[Work task]
Print each entry as it appears. Images stay out of the copy.

[Records from a dataset]
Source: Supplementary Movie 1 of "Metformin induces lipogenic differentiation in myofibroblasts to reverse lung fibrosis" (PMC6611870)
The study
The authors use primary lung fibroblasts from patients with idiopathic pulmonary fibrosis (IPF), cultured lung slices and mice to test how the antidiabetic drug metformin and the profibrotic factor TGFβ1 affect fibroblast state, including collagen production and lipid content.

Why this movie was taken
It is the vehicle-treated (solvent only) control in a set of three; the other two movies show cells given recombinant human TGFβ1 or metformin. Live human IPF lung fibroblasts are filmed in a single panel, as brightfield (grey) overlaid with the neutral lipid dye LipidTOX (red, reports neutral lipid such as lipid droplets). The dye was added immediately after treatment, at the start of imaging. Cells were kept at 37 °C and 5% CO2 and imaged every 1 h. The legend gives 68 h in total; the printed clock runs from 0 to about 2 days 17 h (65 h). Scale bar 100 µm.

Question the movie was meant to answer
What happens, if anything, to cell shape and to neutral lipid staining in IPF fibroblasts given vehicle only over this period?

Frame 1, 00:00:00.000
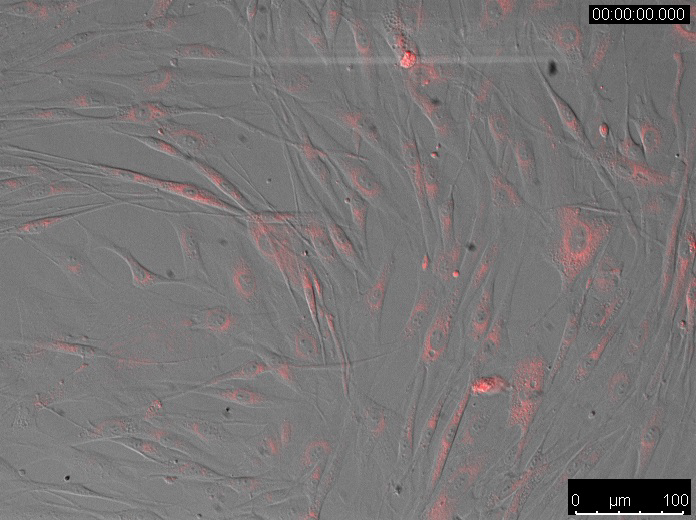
These are fibroblasts from an IPF lung, the mesenchymal cells that make and remodel collagen in the alveolar wall. In other work, lung fibroblasts range between a lipid-storing, lipofibroblast-like state, supported by PPARγ, and a contractile, collagen-secreting myofibroblast state driven by TGFβ1. Neutral lipid, stored as triglyceride and sterol ester in droplets budding from the ER, is therefore a readout of where a cell sits on that range. With solvent only, this culture shows what the cells do without a push either way, including any drift from time in culture or dye loading.

At the start the population is already mixed. Most cells are long, thin spindles running side by side in streams, as crowded fibroblasts typically align, while a few are broad and polygonal, spread flat with granular cytoplasm. LipidTOX signal lies around the nuclei and spares them, where ER and other organelles are concentrated, and it varies from cell to cell. It is mostly hazy or finely granular rather than large, distinct droplets. As the dye has only just been added, this probably combines some stored lipid with early, incomplete uptake and membrane background. A few compact, rounded, intensely stained bodies may be dying cells or fragments, so they are weak evidence of lipid storage.

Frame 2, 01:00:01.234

[Exercise answer]
Source: Supplementary Movie 1 of "Metformin induces lipogenic differentiation in myofibroblasts to reverse lung fibrosis" (PMC6611870)
The study
The authors use primary lung fibroblasts from patients with idiopathic pulmonary fibrosis (IPF), cultured lung slices and mice to test how the antidiabetic drug metformin and the profibrotic factor TGFβ1 affect fibroblast state, including collagen production and lipid content.

Why this movie was taken
It is the vehicle-treated (solvent only) control in a set of three; the other two movies show cells given recombinant human TGFβ1 or metformin. Live human IPF lung fibroblasts are filmed in a single panel, as brightfield (grey) overlaid with the neutral lipid dye LipidTOX (red, reports neutral lipid such as lipid droplets). The dye was added immediately after treatment, at the start of imaging. Cells were kept at 37 °C and 5% CO2 and imaged every 1 h. The legend gives 68 h in total; the printed clock runs from 0 to about 2 days 17 h (65 h). Scale bar 100 µm.

Question the movie was meant to answer
What happens, if anything, to cell shape and to neutral lipid staining in IPF fibroblasts given vehicle only over this period?

Frame 1, 00:00:00.000
These are fibroblasts from an IPF lung, the mesenchymal cells that make and remodel collagen in the alveolar wall. In other work, lung fibroblasts range between a lipid-storing, lipofibroblast-like state, supported by PPARγ, and a contractile, collagen-secreting myofibroblast state driven by TGFβ1. Neutral lipid, stored as triglyceride and sterol ester in droplets budding from the ER, is therefore a readout of where a cell sits on that range. With solvent only, this culture shows what the cells do without a push either way, including any drift from time in culture or dye loading.

At the start the population is already mixed. Most cells are long, thin spindles running side by side in streams, as crowded fibroblasts typically align, while a few are broad and polygonal, spread flat with granular cytoplasm. LipidTOX signal lies around the nuclei and spares them, where ER and other organelles are concentrated, and it varies from cell to cell. It is mostly hazy or finely granular rather than large, distinct droplets. As the dye has only just been added, this probably combines some stored lipid with early, incomplete uptake and membrane background. A few compact, rounded, intensely stained bodies may be dying cells or fragments, so they are weak evidence of lipid storage.

Frame 2, 01:00:01.234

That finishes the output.